METHODS: One-on-one interviews were conducted with US-based parental caregivers of children (1–18 years-old, September through November 2023) with mild, severe, and profound KCNQ2-DEE phenotypes. Parents were recruited via a patient advocacy group (KCNQ2 Cures Alliance). Semi-structured interviews were audio recorded, transcribed, coded and analysed by ATLS.TI, following established qualitative research methods. Concept saturation was assessed, and 4 models were derived – one for each phenotype severity level and one overall model. The most burdensome disease aspects were discussed (rated on a 0–10 scale).

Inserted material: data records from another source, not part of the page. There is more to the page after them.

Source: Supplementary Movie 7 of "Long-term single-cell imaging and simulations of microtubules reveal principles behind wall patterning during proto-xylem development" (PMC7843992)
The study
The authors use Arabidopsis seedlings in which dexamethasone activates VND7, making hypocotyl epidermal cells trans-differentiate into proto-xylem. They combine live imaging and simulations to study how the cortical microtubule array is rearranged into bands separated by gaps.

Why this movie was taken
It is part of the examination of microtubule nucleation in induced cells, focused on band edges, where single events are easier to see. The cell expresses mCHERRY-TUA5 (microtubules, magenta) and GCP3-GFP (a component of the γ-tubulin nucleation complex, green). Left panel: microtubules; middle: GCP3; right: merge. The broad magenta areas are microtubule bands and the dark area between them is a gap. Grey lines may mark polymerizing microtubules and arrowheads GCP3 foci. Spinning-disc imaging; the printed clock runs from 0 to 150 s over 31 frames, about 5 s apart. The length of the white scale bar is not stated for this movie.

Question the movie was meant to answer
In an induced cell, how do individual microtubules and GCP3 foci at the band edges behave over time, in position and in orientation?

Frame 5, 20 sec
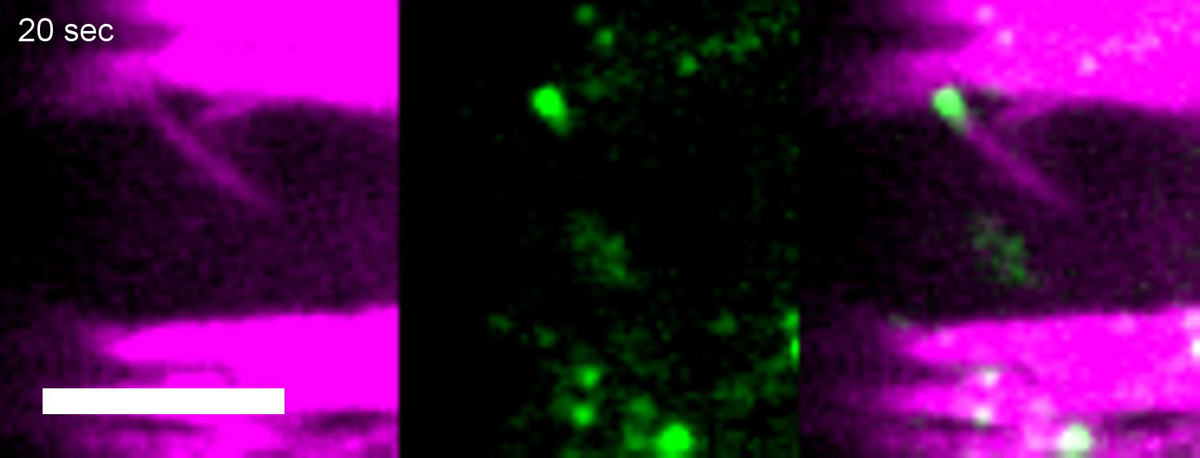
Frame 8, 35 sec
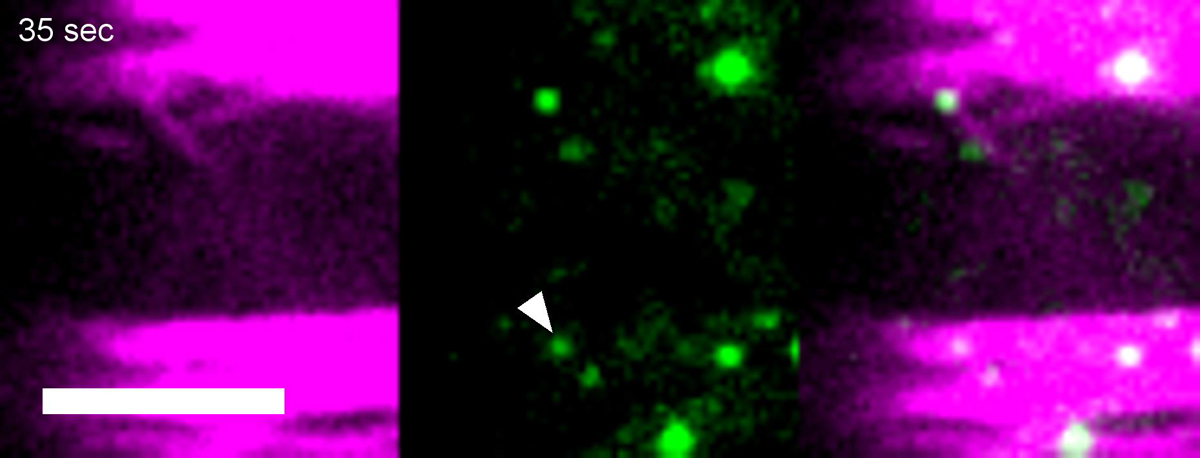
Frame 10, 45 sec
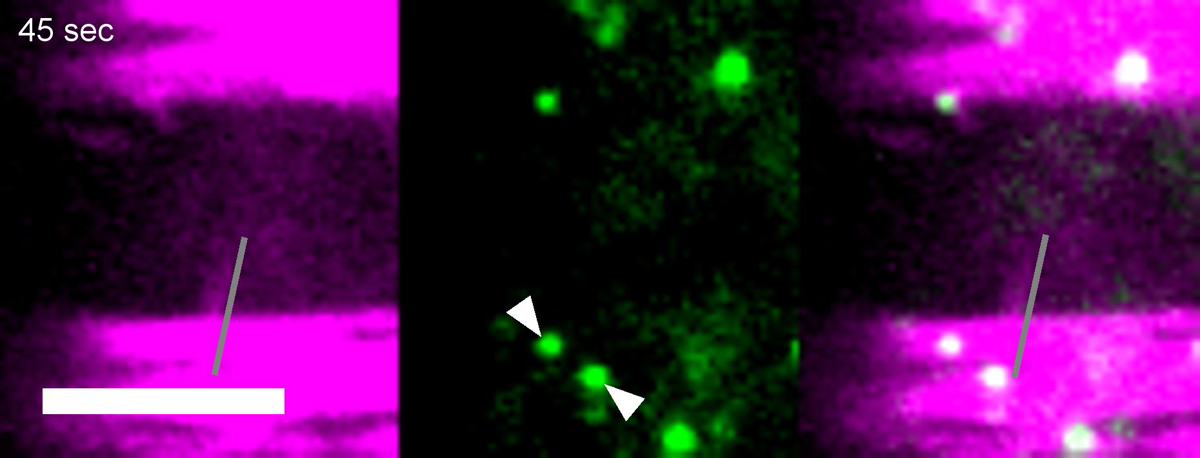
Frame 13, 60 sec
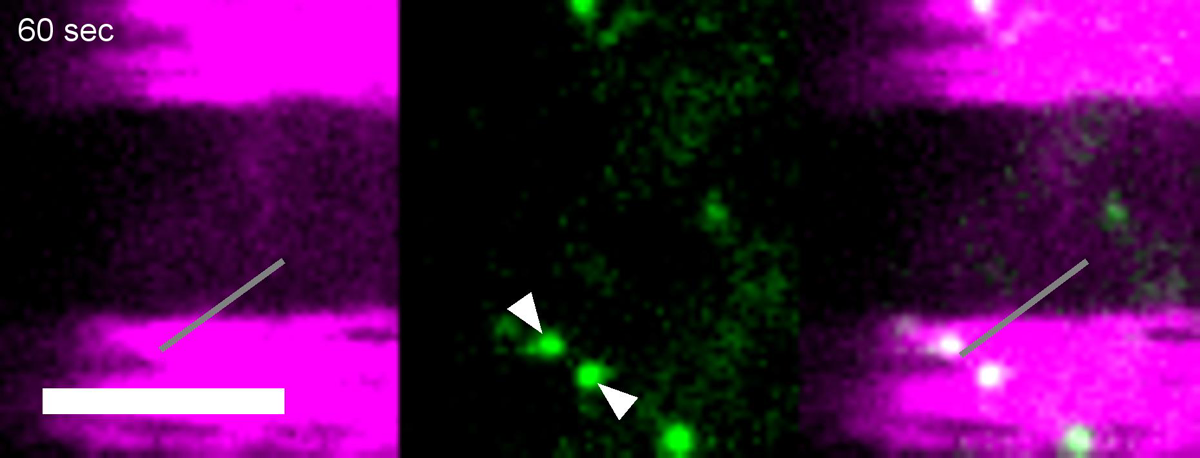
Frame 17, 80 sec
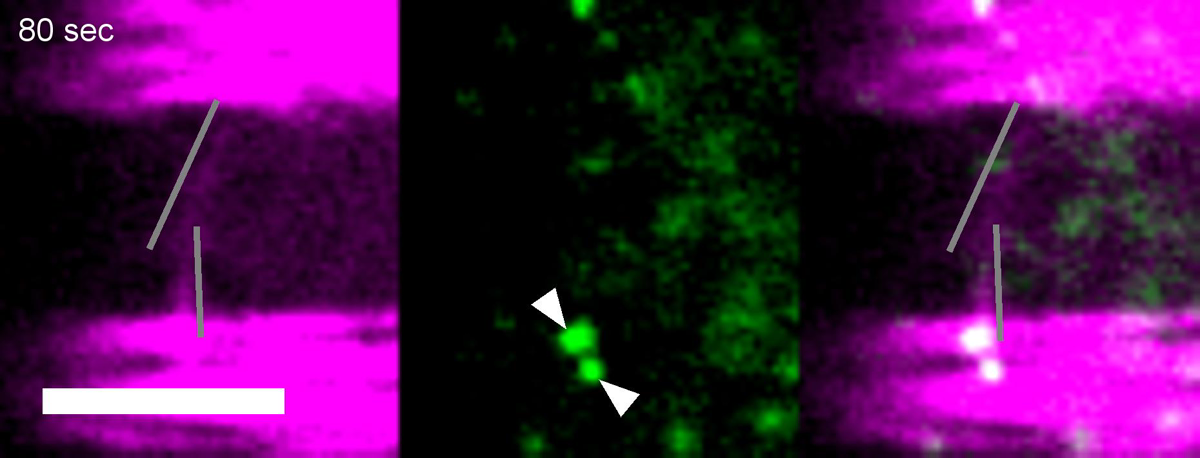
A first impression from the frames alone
Probable founder complex sits weakly at its site for about 40 s before brightening as the lower microtubule appears. Frames: the arrowhead first marks this focus at 45 s, but a weaker focus is visible at almost exactly the same place in the frames from 5 s through 40 s. It brightens sharply between 40 and 45 s, as the lower microtubule becomes clearest in the gap, and lasts to 110 s. The guide line already appears at 40 s, so brightening accompanies or slightly follows the polymer. Inference: a docked, inactive or incomplete complex may mature or recruit more GCP3 when it nucleates, or a second complex may join an occupied site. The notes treated the focus only from its brightening. Repeated replacement by different complexes at one site is also possible.

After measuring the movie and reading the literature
Faint nucleation spot waits, then suddenly brightens
In one event, a spot of the protein that starts new microtubules sits faintly at one place for about 40 seconds and then brightens 2.6-fold just as a microtubule appears; whether one spot matured or a second one landed beside it cannot be settled from this movie.

The decisive tests, counting GFP steps in raw data and aligning many nucleation events, cannot be run here. This is one focus in one movie.

New plant microtubules start from γ-tubulin complexes, seen as GCP3-GFP spots, that land on existing microtubules. The first reader noticed that one of two spots marked by the authors was already there, unmarked and faint, for about 40 s before it brightened.

That is correct. The site is empty at 0 s, and a spot is fitted in every frame from 5 to 110 s, within about 2 px of one place until 35 s. Its flux rises 2.6-fold between 40 and 45 s while two other foci do not rise; the arrowhead-free merge panel agrees. Microtubule signal above the band edge rises at 40 s and is highest at 45-50 s, so polymer slightly leads or matches the jump, as the reader said.

What the jump means is open. The faint phase is not level: it climbs to 107 at 25 s and falls to 51 at 35 s. The spot then shifts about 80 nm at 40 s, more than steady foci wander, is elongated at 50-55 s, and dims to 119-131 by 65-70 s. A second complex briefly beside the first would explain this, and at 55 s a two-spot fit places one spot at the old position and one 16 px away. But measured against me, a single elongated spot fits as well at 45 and 50 s and almost as well later, and a control focus was nearly as elongated in one frame. I hold the two-complex reading at 40%, with maturation of one complex, replacement, and motion as live rivals. Which complex made the microtubule is hidden in the saturated band.

The pattern is not general. The late jump is seen in 1 of 5 marked foci in Movies 6-9. In 3 of 3 other movies the marked focus ramps up within 5-10 s of first appearing. In Movie 7, two foci without an annotated daughter show similar rises. So brightening cannot be taken as a sign of nucleation.

Waiting before nucleation is already measured: an average GCP3 dwell of 60 s in the source paper, with wide spread in Fig. 3i, and 20.6 ± 16.9 s in PMC8211667. Neither, in the passages read, reports brightness against daughter emergence. What is left as new is a single event with a late brightness step at an occupied site, worth testing only in unclipped data. I score it low.

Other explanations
(1) One docked complex gains GCP3 as it nucleates: 25%. For: jump within one frame of the polymer; elongated single spot fits well. Against: shift, fall after 55 s, earlier rise and fall; in the other 3 movies brightening came at arrival and was not a late step (0 of 3); similar rises at 2 foci with no annotated daughter (75, 132, 229 at 90-100 s; 86, 169, 209 at 95-105 s), though hidden daughters cannot be excluded.
(2) Successive different complexes at one site: 20%. For: dip to 51 at 35 s and shift at 40 s. Against: no dark frame, but 5 s sampling could miss one.
(3) Axial or in-plane motion of the parent bundle, or diffuse background passing: 13%. For: wandering brightness, drifting haze, motion blur could elongate. Against: two other foci steady over 40-45 s.
(4) Noise, exposure change or repeated frames: 2% or less.

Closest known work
PMC7843992 (source, opened): same cells; GCP3 dwell before nucleation averaging 60 s. Differs: no brightness over time. 
PMC8211667 (opened, passages; nearest independent paper): Arabidopsis MZT1-GFP particles nucleate 20.6 ± 16.9 s after appearing on the lattice (n=235); non-nucleating ones stay 14.0 ± 20.7 s; Msd1-Wdr8 follows γTuRC by 13.7 s. Same: dock first, nucleate later. Differs: another subunit and cell context; no late gain of γTuRC signal in the passages read. 
PMC6519983 (opened, passages): Xenopus branching by sequential steps, TPX2 first and then augmin/γ-TuRC; argues against localization followed by rate-limiting γ-TuRC activation there. Same: sequential steps. Differs: system and waiting factor. 
PMC11811878 (opened, passages): protoxylem simulation; no focus intensities. 
PMC3212562 (abstract only): GCP2/GCP3 foci at cell edges. 
Left as new: one event with a late brightness step at an occupied site.

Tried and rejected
Exposure or focus change at 45 s (two other foci do not rise). Repeated frames. Noise. Upper focus as origin of the 40-55 s polymer (extrapolation misses by nearly 60 px). First gap-strip measure, contaminated by the drawn line, redone with the line masked. First two-spot fit compared only with a circular spot and lay beside the arrowhead; redone in the merge panel against an elliptical spot and bright control foci, which weakened the two-complex reading, so I lowered it from 55% to 40%. GFP step counting not possible because the bright phase is clipped.

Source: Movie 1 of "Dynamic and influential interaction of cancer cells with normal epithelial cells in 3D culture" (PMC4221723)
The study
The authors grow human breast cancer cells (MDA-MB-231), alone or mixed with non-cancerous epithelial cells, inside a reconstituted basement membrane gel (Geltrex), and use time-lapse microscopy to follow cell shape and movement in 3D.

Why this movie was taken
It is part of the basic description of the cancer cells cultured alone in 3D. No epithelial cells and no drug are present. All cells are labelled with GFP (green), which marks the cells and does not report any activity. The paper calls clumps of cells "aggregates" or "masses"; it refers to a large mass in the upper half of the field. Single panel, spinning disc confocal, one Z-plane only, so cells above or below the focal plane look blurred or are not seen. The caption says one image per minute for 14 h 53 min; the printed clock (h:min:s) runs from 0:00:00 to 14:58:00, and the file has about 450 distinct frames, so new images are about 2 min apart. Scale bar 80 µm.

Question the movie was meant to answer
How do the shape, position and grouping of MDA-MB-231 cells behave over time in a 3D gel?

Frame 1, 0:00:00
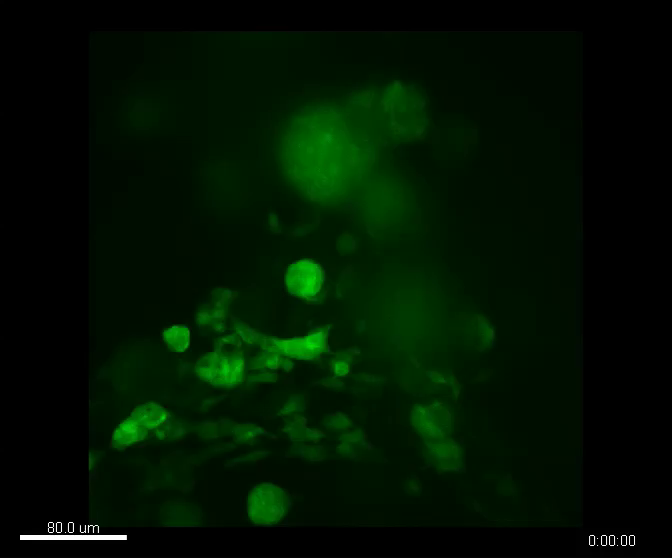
These are MDA-MB-231 cells, a triple-negative, mesenchymal-like breast cancer line, embedded in Geltrex, a laminin- and collagen IV-rich gel. From other work, they make little or no E-cadherin, so their contacts with one another tend to be loose. They grip the matrix through integrins and move either by actin-driven protrusion with actomyosin pulling up the rear, or as rounded cells that squeeze and bleb. Proteases can also open paths through the gel. The movie asks whether cells left alone in this matrix keep their shapes, positions and partners, or exchange them over 15 hours.

At the start the population is already mixed. Some cells are spread and polarized: one in the centre has a broad body and a long, thin extension, about 70 µm in all, which suggests adhesion and traction, though one frame cannot show migration. Fainter spindle-shaped cells lie roughly parallel below it, perhaps along a shared matrix path. Others are round, from about 20 to 30 µm across; the larger ones could be single big cells, cells preparing to divide, or compact clusters. Cells also sit in small, lumpy aggregates, and the large mass above, about 65 µm wide, is blurred because it lies mostly outside the focal plane. GFP brightness therefore tells us about cell position and depth, not activity.

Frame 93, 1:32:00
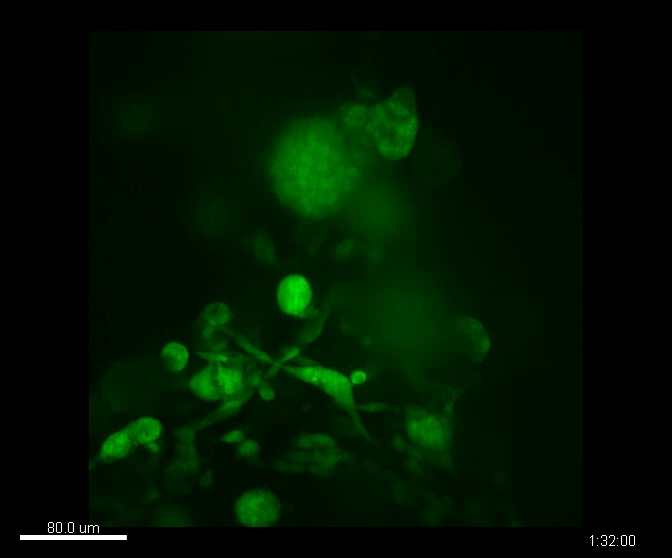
The spread cells remodel and travel within minutes and most round cells hold their shape, while the compact clusters are quieter but already change at their edges. The central cell shortens into a rounder body by about 0:16, then re-elongates and advances away from the neighbouring aggregate, ending as a spindle with a thin process at its far end. Its body moves roughly 25–30 µm relative to the round cells, just under 20 µm/h, which fits protrusion followed by actomyosin contraction. The strand once read as its extension stays behind, so it may be a separate cell.

From about 0:24 a small body leaves the smaller aggregate beside the large mass, and by 1:16 it lies some 30 µm farther out after drift, fading as it goes. It is probably a cell escaping a weakly cohesive cluster and leaving the focal plane. The upper part of the aggregate beside the central cell meanwhile opens into a small ring.

From about 0:46, slender cells extend from the junction, forming an X. They probably share contacts or a matrix path, though one plane cannot prove touching. The parallel spindles below have largely rearranged. Round cells shift together, indicating gel or stage drift, and the large mass gains texture without enlarging, so focus or depth probably changed.

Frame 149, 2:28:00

RESULTS: Based on interviews with 53 parents, the most common concepts reported were communication difficulties, gross and fine motor problems, and chewing/eating difficulties; each worsening with increasing phenotype severity and with age. Communication challenges was the most burdensome symptom (mean = 8.6/10, n= 47, 87% participants). Epileptic seizures were a key concern in infancy, but once adequately controlled were rated as one of the least burdensome symptoms post-infancy (mean = 5.0/10, n= 23, 43% participants)
CONCLUSION: KCNQ2-DEE is a multifactorial condition that manifests through numerous symptoms, resulting in significant impacts on the child and parent. These findings identify the outcome domains important to families and patients that could inform measurement tools and endpoint selection in future therapeutic trials.